Required action:
From the records below, transcribe exactly the lines that begin at the line with "The authors use" and end at the line with "Why this movie was taken", both included.

### Source material

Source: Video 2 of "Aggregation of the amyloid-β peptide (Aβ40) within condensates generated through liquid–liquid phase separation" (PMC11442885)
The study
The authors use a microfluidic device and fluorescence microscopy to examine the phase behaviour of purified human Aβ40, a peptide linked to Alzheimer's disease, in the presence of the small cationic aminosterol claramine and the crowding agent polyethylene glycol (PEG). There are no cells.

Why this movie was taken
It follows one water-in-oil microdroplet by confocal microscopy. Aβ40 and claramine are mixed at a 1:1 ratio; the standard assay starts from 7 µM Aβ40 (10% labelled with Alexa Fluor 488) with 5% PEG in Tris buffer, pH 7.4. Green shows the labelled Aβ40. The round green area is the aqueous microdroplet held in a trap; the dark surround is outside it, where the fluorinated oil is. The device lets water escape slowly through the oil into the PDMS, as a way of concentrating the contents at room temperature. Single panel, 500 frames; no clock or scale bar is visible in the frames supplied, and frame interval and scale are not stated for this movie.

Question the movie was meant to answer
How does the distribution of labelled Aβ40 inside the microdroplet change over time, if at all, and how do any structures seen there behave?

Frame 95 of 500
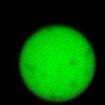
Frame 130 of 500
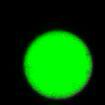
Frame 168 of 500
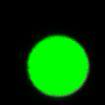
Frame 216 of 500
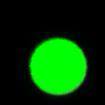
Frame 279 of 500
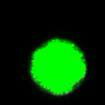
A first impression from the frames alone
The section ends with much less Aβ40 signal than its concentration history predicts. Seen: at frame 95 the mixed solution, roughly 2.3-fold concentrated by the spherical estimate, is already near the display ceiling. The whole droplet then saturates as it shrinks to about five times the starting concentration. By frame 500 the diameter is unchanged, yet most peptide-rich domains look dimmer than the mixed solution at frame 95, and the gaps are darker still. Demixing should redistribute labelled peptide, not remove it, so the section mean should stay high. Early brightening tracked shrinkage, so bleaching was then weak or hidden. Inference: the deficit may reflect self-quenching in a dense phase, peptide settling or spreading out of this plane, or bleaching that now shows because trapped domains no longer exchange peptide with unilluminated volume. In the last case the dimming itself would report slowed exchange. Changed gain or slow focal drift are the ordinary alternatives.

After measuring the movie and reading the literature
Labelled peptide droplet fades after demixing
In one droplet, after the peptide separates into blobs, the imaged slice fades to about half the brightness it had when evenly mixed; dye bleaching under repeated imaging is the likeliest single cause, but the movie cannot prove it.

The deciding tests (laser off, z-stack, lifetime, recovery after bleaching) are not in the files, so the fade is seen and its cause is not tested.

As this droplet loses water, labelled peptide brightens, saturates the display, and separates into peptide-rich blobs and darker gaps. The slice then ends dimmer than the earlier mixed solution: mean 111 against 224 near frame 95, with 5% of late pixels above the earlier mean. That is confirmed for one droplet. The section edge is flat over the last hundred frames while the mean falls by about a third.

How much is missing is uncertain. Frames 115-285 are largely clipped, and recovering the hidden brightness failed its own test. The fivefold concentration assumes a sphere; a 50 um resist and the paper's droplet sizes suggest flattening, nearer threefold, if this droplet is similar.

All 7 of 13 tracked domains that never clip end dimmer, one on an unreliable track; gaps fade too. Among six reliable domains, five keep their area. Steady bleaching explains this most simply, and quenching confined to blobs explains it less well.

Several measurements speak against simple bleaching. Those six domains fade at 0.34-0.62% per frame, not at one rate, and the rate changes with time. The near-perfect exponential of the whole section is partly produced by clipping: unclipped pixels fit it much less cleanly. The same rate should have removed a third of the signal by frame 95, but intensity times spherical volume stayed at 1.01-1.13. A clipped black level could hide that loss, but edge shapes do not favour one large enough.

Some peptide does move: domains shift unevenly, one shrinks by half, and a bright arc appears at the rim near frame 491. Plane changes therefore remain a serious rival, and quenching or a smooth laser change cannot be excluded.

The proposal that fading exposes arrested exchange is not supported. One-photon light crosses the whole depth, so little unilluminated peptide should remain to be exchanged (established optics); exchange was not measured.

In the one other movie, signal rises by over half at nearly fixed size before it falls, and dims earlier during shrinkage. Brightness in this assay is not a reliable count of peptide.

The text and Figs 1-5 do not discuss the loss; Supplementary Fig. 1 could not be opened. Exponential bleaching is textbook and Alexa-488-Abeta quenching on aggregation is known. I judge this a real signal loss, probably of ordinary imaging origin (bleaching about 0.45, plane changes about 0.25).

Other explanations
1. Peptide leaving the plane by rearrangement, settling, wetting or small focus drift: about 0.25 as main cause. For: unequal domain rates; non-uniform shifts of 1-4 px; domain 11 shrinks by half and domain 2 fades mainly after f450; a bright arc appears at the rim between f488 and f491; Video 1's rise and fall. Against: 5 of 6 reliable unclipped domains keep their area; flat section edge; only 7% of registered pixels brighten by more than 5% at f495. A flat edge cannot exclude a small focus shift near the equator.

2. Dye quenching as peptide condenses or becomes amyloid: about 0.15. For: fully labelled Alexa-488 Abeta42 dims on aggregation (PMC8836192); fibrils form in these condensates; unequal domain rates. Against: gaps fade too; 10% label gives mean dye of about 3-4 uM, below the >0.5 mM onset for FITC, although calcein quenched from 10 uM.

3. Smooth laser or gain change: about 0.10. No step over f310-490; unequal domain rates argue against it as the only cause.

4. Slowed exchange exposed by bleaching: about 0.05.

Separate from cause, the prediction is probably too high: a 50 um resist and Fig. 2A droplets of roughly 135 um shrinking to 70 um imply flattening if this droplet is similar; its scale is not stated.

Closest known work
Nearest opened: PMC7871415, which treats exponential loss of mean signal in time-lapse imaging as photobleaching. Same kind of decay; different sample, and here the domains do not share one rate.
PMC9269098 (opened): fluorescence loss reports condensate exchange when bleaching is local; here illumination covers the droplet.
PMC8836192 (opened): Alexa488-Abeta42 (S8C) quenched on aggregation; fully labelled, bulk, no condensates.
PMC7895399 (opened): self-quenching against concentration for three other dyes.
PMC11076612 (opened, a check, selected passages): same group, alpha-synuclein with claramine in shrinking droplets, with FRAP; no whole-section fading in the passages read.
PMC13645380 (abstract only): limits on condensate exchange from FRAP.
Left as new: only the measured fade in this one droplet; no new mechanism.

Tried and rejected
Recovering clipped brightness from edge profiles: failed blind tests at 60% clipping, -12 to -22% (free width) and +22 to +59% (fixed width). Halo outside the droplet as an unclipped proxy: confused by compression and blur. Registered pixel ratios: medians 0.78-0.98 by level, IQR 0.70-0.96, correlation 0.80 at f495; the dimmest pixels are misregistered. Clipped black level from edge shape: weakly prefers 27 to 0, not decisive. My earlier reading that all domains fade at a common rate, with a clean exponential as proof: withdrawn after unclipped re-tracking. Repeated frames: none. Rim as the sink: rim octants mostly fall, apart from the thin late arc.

######

Reply to the exercise:
The authors use a microfluidic device and fluorescence microscopy to examine the phase behaviour of purified human Aβ40, a peptide linked to Alzheimer's disease, in the presence of the small cationic aminosterol claramine and the crowding agent polyethylene glycol (PEG). There are no cells.

Why this movie was taken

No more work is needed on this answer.